Beyond the Keyboard: How the Right Tool Enabled My New Skills
Beyond the Keyboard: How the Right Tool Enabled My New Skills
For most of my life, I’ve been skeptical of gear—especially expensive gear that required time and effort to master. Sure, I’d indulged in some better equipment in the past, like high-quality keyboards and even a fantastic curved monitor, but I always stuck to things that felt intuitive, easy to use, and justified their cost without much effort on my part. Anything beyond that—anything requiring a steep learning curve—got dismissed as just another overpriced toy.
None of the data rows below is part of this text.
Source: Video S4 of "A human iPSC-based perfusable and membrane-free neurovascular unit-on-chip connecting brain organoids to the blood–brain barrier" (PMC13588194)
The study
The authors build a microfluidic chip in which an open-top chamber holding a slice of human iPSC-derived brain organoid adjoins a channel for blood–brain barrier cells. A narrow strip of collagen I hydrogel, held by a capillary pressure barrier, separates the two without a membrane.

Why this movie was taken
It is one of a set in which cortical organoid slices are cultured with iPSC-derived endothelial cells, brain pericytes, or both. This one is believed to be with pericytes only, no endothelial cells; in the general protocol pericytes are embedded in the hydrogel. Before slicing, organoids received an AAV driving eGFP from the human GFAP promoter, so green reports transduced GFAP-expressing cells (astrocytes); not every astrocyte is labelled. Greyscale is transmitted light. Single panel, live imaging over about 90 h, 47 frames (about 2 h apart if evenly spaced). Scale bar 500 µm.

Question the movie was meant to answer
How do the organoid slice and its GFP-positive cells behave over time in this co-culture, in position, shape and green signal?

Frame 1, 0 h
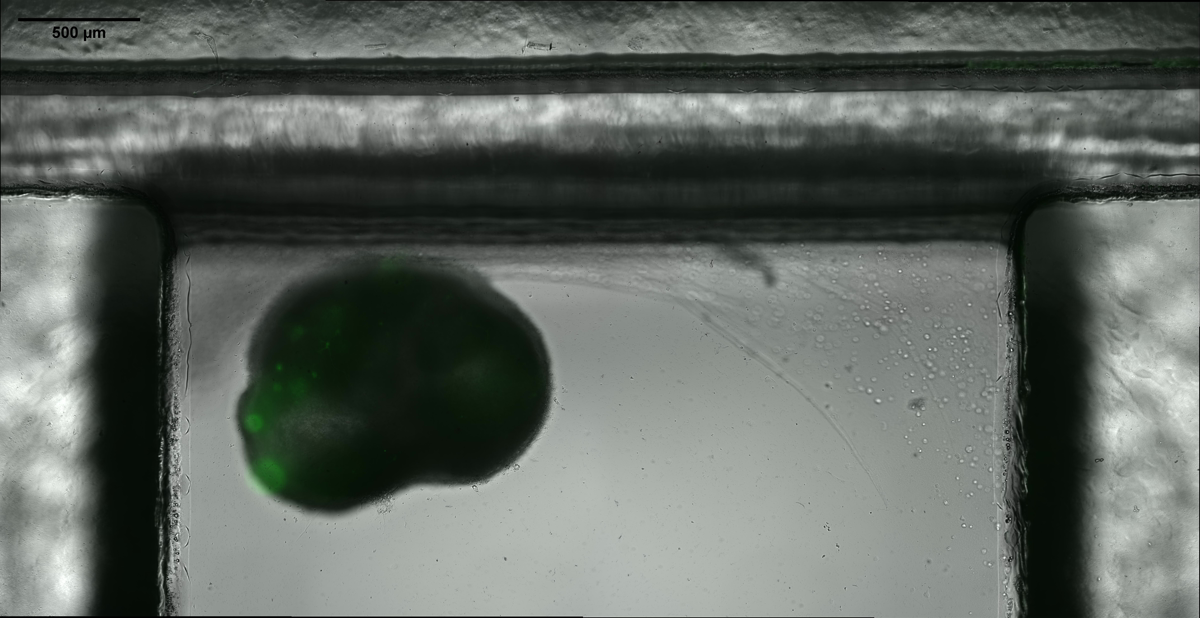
The system is a slice of human cortical organoid, holding neurons, progenitors and astrocytes, kept alive in an open chamber beside a collagen I strip with no membrane between them. In brain, pericytes sit in the vessel wall's basement membrane and astrocyte endfeet contact that wall, and the two cell types signal to each other. Here, probably without endothelium, the experiment can ask whether neural tissue and GFAP-expressing astrocytes attach, spread or migrate toward pericyte-bearing matrix.

At the start the slice is compact and lobed, about 1.3 mm long, lying just short of the collagen side. Most of its margin is smooth, but a small tuft of cells already protrudes near the notch and a few thin, straight processes reach out beneath one lobe, so attachment to the floor has probably begun before filming. The tissue is thick enough to block most transmitted light, and this also hides deep fluorescence. GFAP-driven eGFP marks a few discrete cells and two broader, blurred patches, mostly in one lobe on the flank facing the chamber's side wall, with a fainter diffuse signal in the other lobe. These are probably transduced astrocytes near the surface, a minority sample; radial glia and neural progenitors also express GFAP (PMC11660530).

Small round bodies lie scattered at the far side of the chamber, beyond a curved line that may be a gel edge. They are probably freshly embedded pericytes that have not yet spread, though nothing labels them.

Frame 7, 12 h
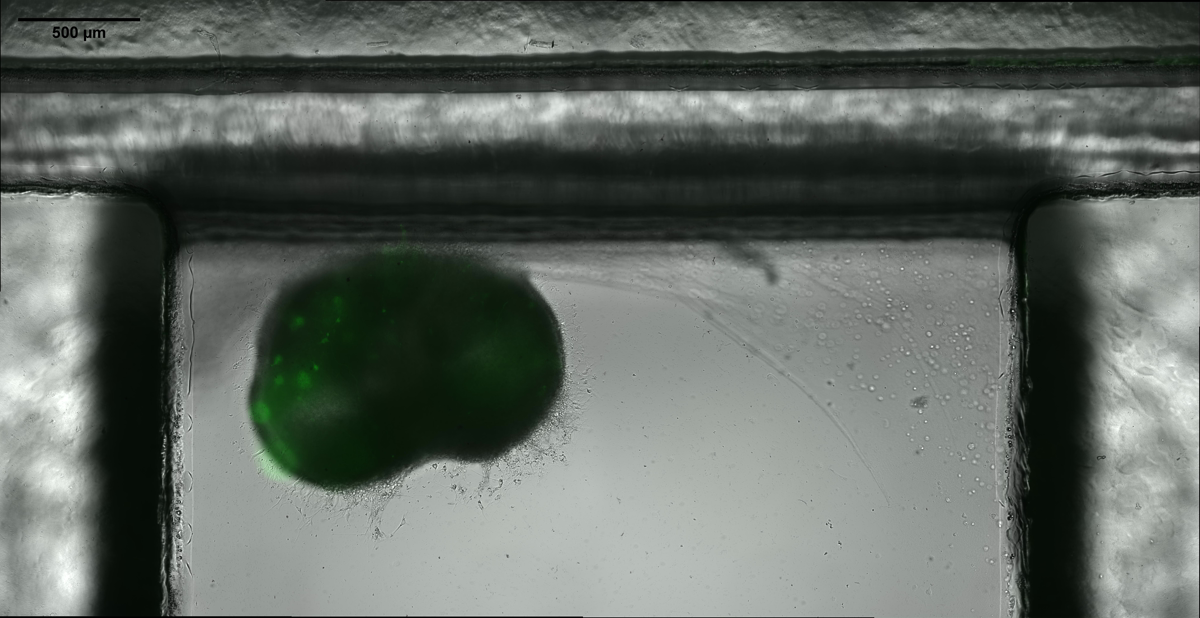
The slice is now anchoring to the chamber floor and sending out many more cells. The small tuft near the notch grows into a fan within hours, and by 12 h ragged, branched outgrowth lines much of the open-chamber margin, reaching about 200 µm. This speed fits actin-driven crawling by progenitors, glia or mesenchymal-like cells from the cut surface, perhaps with neurites. The outgrowth has no clear GFAP-eGFP, which does not exclude unlabelled astrocytes.

The slice body changes unevenly. Its open-chamber edge recedes 80-90 µm toward the gel and the gel-facing edge of the GFAP-rich lobe advances much less, as expected from tissue contractility. The other lobe's shoulder instead spreads along the gel side by about 75 µm, so adhesion there is already pulling tissue outward. Part of the outgrowth's length reflects the retreat of the open-chamber edge.

GFAP-positive cells are carried about 25-35 µm toward the gel with the tissue, and become brighter and sharper through reporter accumulation or better focus as the tissue settles. At the gel-facing edge a thin labelled process appears at about 6 h and reaches roughly 95 µm beyond the tissue by 12 h, near 15 µm/h, as a growing astrocyte process would.

The distant round bodies remain unspread, weakening my identification of them as pericytes.

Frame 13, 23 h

I’d tell myself, “It’s not the tools; it’s how you use them,” and for the most part, I believed it. That mindset worked for a long time, pushing me to focus on skill over equipment. But recently, an ortho-linear keyboard forced me to confront an uncomfortable truth: I wasn’t dismissing these tools because they were unnecessary. I had already spent hours practicing touch typing on traditional layouts, crashing repeatedly against the unnatural feel and confusing skew of those designs. It wasn’t about a lack of effort—it was about needing the right tool to make progress. But I wouldn’t realise this until many years later.
At this point, I just accepted my slow 34 - 40 WPM pace and further developed other coping mechanisms enabling me to quickly jot large ideas in a testable fashion. In the beginning, I used whiteboards, large sheets of paper drawing diagrams, mind maps, and graphs, then mapped everything in my #1 tool, Miro Boards. Combined with vivid and animated imagination, which allowed me to run the code step-by-step in my head, this proved to be a fantastic combo against the slow input methods.
Pivotal Moment
During an intense code crunch, I was writing between 12 and 16 hours a day, producing over 20k lines of code in three weeks. For the first time, I felt the limits of my typing skills holding me back. It wasn’t just the speed—it was the way my slow input repeatedly knocked me out of the flow state. The frustration was immense, but it came with a silver lining: I wasn’t held back by a lack of ideas or skills, but by a physical limitation that I could, in theory, overcome.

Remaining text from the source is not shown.